Police broke into a London art gallery owned by Banksy's former agent because they thought a hyper-realistic sculpture was an actual person who had expired. The sculpture by artist Mark Jenkins depicts a woman slumped over a table. It was visible through the window of the storefront gallery. The sight—and a locked front door—alarmed a passer-by, who called the police to intervene. Read on to find out what happened next and why the incident, though unplanned, could be considered fighting for the artist's body of work. 

Unconscious Person Reported

Laz Emporium/Instagram

The case of mistaken identity unfolded on Nov. 25 with a 5:32 pm call to the London Metropolitan Police. The caller reported that a person seemed to be unconscious inside Laz Emporium, a gallery in Soho. The lights were on, but the gallery's doors were locked. About 20 minutes later, "officers forced entry to the address, where they uncovered that the person was in fact a mannequin," a police spokesperson told Artnet News. "The Met has a duty of care to respond when there is a welfare concern."

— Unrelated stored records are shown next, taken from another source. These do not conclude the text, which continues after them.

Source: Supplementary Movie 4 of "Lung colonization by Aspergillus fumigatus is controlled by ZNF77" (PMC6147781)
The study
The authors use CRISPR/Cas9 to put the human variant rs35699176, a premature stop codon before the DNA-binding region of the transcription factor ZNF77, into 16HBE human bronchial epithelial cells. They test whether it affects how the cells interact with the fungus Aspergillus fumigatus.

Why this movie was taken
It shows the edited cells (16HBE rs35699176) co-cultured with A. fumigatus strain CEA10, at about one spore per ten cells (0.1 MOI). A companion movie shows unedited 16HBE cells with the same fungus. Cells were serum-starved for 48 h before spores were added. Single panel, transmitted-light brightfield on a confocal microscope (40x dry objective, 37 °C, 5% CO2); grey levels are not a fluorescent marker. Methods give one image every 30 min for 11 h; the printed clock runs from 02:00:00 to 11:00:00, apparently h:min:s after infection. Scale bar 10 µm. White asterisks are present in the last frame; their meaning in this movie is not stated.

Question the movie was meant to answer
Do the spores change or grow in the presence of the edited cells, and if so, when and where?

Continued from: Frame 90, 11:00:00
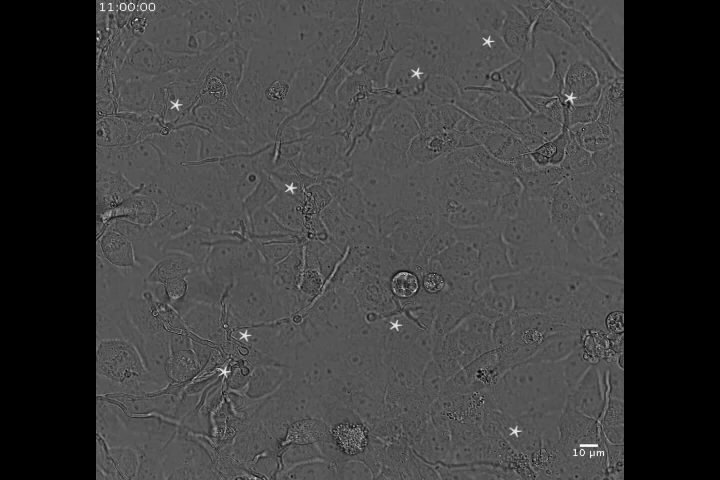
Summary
A dividing bronchial epithelium shares its surface with a mould that passes from compact spores to branching hyphae. Conidia about 3 µm wide at 02:00 began to swell by 03:30–04:00, one reaching about 6 by 4 µm. Teardrop shapes and a small projection marked the first emerging tubes at 04:30, clear tubes followed at 05:00, and by 06:30 most visible germlings, including the lower-left triplet, carried them. Tubes reached about 36 µm or more by 07:30. Afterwards some tips stalled while side branches took over. By 11:00 long, branched hyphae crossed much of the field, one gaining roughly 20 µm per half hour, a pace that probably needs sustained wall and membrane delivery to the tip. Some apparent growth came from hyphae entering focus, and at least two spores stayed round to the end.

The epithelial cells meanwhile rounded, showed metaphase-like bands, divided and re-spread, with a cluster of rounding around 06:00–06:30. Gaps opened by rounding largely closed afterwards. A few cells blebbed and fragmented, some before any visible germ tube. The sheet remained largely in place at 11:00, but brightfield cannot report junction integrity, cell viability or spore uptake.

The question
Yes: spores change and grow beside the edited cells. The movie answers when and where clearly, but not why. Swelling shows by 04:00, tubes begin to emerge at 04:30 and are clear at 05:00. Germination is widespread by 06:30, filaments are established by 07:30, and branching hyphae are extensive at 11:00. Growth starts at scattered spores across the field, many near asterisks, and is densest around the lower-left triplet. It is asynchronous. Hyphae overlie or border living cells, but inside versus outside cannot be resolved. In the companion movie of unedited cells, spores look round at 04:30, one or two taper at 05:00 and the first clear tubes appear at 05:30, so germination there looks about half an hour to an hour later. Other bronchial cells can restrain germination of conidia outside them (PMC6200801), so a weakened restraint is possible. But one field per cell line, sampled every 30 minutes, cannot show that the ZNF77 variant is the cause; replicates are needed.

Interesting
First, cells round and divide beside or beneath hyphae, so contact does not visibly block mitosis. I am fairly confident. Nuclear and tubulin reporters, with uninfected and unedited controls, would test whether infection or release from starvation alters division.

Second, two cells on the left stayed rounded for hours while others divided within about an hour. The mid-left one rounded at 07:00 and became two bodies only by 10:00; a lower-left one rounded at 06:00 and still showed a band at 09:00, after which its identity is unclear. This could mean a prolonged mitotic checkpoint, from fungal products, starvation, editing or imaging stress. Confidence is moderate for the delay and low for any cause, because of the 30-minute sampling. Imaging every few minutes with labelled chromosomes, in the same controls, would test it.

Third, folds fan out around the lower-left hyphae from 08:30 and persist at 11:00. They might be epithelial membrane wrapped around or pulled by hyphae, or fine branches. Confidence is low. Membrane and actin labels with a fungal wall stain applied before permeabilisation, viewed in confocal sections, would separate wrapping, uptake and branching.

Employee Shocked At Police Presence


It turns out an employee of the gallery had just locked up for the day and went upstairs to make a cup of tea, the owner Steve Lazarides told Artnet News. "She came down to find the door off its hinges and two confused police officers!" Hannah Blakemore, the employee, said she was "shocked" to find police officers in the gallery. She said the officers told her "somebody reported that the woman here has not been moving for the last two hours" and that the officers assumed the figure had "a heart attack or she's overdosed."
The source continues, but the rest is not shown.